Studio album by Phoebe Snow
- Released: January 1976
- Recorded: A&R Recording, New York City
- Genre: Soft rock; jazz;
- Length: 40:24
- Label: Columbia
- Producer: Phil Ramone

Phoebe Snow chronology
| Phoebe Snow (1974) | Second Childhood (1976) | It Looks Like Snow (1976) |

= Second Childhood =

Second Childhood is the second album by the singer and songwriter Phoebe Snow, released in 1976. Second Childhood was certified gold by the RIAA on July 9, 1976.

==Reception==

In a retrospective review for AllMusic, critic William Ruhlmann called the album "a classy job on which Snow contributed seven originals and displayed her versatility on covers ranging from Motown to Gershwin." Robert Christgau wrote of the album: "I'm pleased to report that her trademark melismatic quaver hasn't degenerated into a gimmick, and I acknowledge that this is a good record of its type.

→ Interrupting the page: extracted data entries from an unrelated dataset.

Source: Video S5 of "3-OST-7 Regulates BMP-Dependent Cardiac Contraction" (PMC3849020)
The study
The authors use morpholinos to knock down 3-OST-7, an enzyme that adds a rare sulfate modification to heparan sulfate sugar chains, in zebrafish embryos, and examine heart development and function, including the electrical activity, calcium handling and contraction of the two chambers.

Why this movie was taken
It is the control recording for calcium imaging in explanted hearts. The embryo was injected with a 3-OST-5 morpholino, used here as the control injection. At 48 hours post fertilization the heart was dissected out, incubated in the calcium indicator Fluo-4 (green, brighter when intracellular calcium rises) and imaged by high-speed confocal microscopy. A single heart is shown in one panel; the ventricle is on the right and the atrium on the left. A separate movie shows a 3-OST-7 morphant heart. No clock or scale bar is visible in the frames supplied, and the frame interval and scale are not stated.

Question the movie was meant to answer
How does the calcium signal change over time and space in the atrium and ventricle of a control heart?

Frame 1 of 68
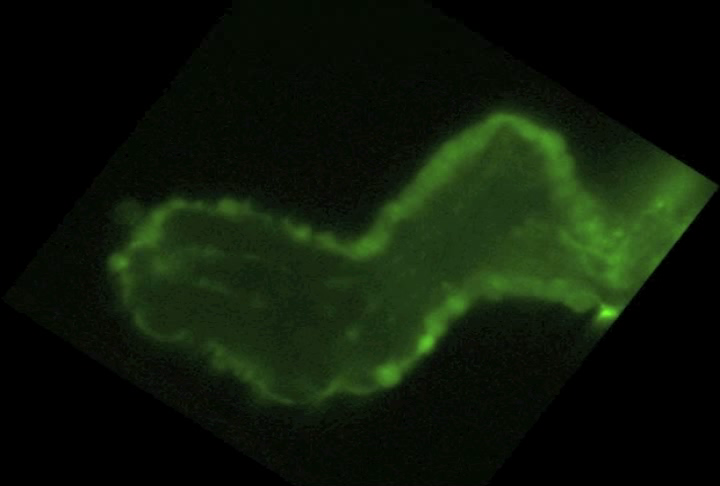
The two-chambered heart of a 48-hour zebrafish embryo is a tube of electrically coupled cardiomyocytes lined by endocardium, here cut in optical section so that the myocardium outlines each lumen. In zebrafish generally, pacemaker cells at the venous inflow start each beat. Excitation crosses the atrium, slows at the atrioventricular canal, then spreads through the ventricle. In each cell, depolarization opens L-type calcium channels, and calcium entering through them, with some released from the sarcoplasmic reticulum, drives the myofilaments. SERCA and sodium-calcium exchange then clear it. Fluo-4 reports that rise and fall, so this control heart should show the order, spread and recovery of calcium in the two chambers, the baseline for judging the 3-OST-7 morphant.

At this moment the ventricular wall gives more Fluo-4 signal than the atrial wall, as a thicker, fairly continuous band, while the atrium is a thin, beaded, dimmer rim. The ventricle could be holding calcium from a beat, but its thicker muscle and uneven dye loading could give the same contrast at rest, and one frame cannot separate these. A few rounded cells near the chamber junction stand out, perhaps from heavier loading or sustained high calcium. The atrium is probably between transients; later frames must test that.

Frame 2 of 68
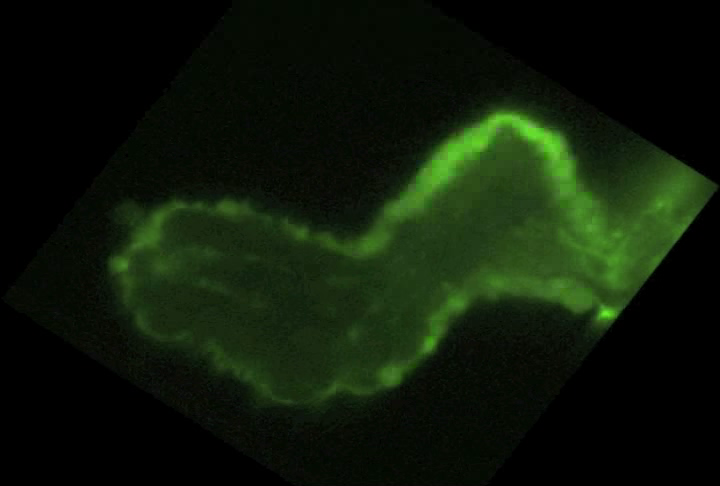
The ventricle has begun a calcium transient. Between these two frames, Fluo-4 signal rises sharply along the whole convex outer wall, on both sides of its peak, by roughly 40 to 65 percent over most of its length. The inner curvature gains little, and the wall beside the atrioventricular junction is flat or dimming. The muscle outline scarcely moves, so this is a rise in intracellular calcium rather than wall thickening or a focus shift; it probably reflects L-type calcium entry following depolarization. The outer wall was therefore near rest in frame 1, and much of its contrast with the atrium came from thicker muscle or dye loading.

The bright junctional cells now lose signal while the outer wall gains it. This favours calcium clearing after an impulse that has just passed through the canal, rather than heavy loading alone or sustained calcium. The inner curvature may likewise have fired already, or may simply respond less; two frames cannot decide. In other zebrafish work, calcium mapping shows unequal conduction speeds along inner and outer curvatures [PMC5747520], so one wall could well lead the other. The atrium stays dim, so any atrial transient that triggered this beat had probably largely decayed before the clip began.

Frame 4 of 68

I just have my doubts about how good a jazz-folk mood-music record can be."

Professional ratings
Review scores
| Source | Rating |
| AllMusic | Star |
| Christgau's Record Guide | B |
| The Rolling Stone Album Guide | Star Half star |

==Track listing==
All songs by Phoebe Snow, except where noted

1. "Two Fisted Love" - 4:03
2. "Cash In" - 5:44
3. "Inspired Insanity" - 3:56
4. "No Regrets" (Harry Tobias, Roy Ingraham) - 2:58
5. "Sweet Disposition" - 4:04
6. "All Over" - 3:29
7. "Isn't It a Shame" - 3:56
8. "Going Down for the Third Time" (Holland–Dozier–Holland) - 2:33
9. "Pre-Dawn Imagination" - 3:28
10. "There's a Boat Dat's Leavin' Soon for New York" (George Gershwin, Ira Gershwin, DuBose Heyward) - 5:27

== Personnel ==
- Phoebe Snow – lead vocals, backing vocals (1, 2, 5, 6, 8), acoustic guitar (1–3, 7)
- Ken Ascher – electric piano (1)
- Ken Bichel – synthesizers (1)
- Richard Tee – electric piano (2, 5), acoustic piano (8), organ (8)
- Don Grolnick – electric piano (4, 6, 10), acoustic piano (9)
- Hugh McCracken – acoustic guitar (1), electric guitar (2, 5, 8)
- John Tropea – electric guitar (1, 8)
- Stuart Scharf – acoustic guitar (7)
- Tony Levin – bass guitar (1, 2, 8)
- Will Lee – bass guitar (4, 6, 9, 10)
- Gordon Edwards – bass guitar (5)
- Ron Carter – double bass (3)
- Richard Davis – double bass (7)
- Steve Gadd – drums (1, 2)
- Jimmy Young – drums (4, 6)
- Grady Tate – drums (5, 8, 10)
- Ralph MacDonald – percussion (2, 3, 6, 7)
- David Sanborn – saxophone solo (1, 5)
- Jerome Richardson – flute solo (10)
- Patrick Williams – orchestration (2, 3, 6, 9, 10)
- Howard Johnson – tuba quintet arrangement (5)
- Phil Kearns – backing vocals (1, 5, 6, 8)
- The Jessy Dixon Singers – backing vocals (2)
- Phil Ramone – backing vocals (5)

== Production ==
- Producer – Phil Ramone
- Engineers – Glenn Berger and Phil Ramone
- Assistant Engineers – Vicky Fabry and David Smith
- Design – Ed Lee
- Photography – Frank Laffitte
- Handwriting – Robert Biro and Andy Engel

==Charts==

| Chart (1976) | Peak position |
|---|---|
| Australia (Kent Music Report) | 71 |
| United States (Pop Albums) | 13 |

==Certifications==

| Region | Certification | Certified units/sales |
| United States (RIAA) | Gold | 500,000^{^} |
^{^} Shipments figures based on certification alone.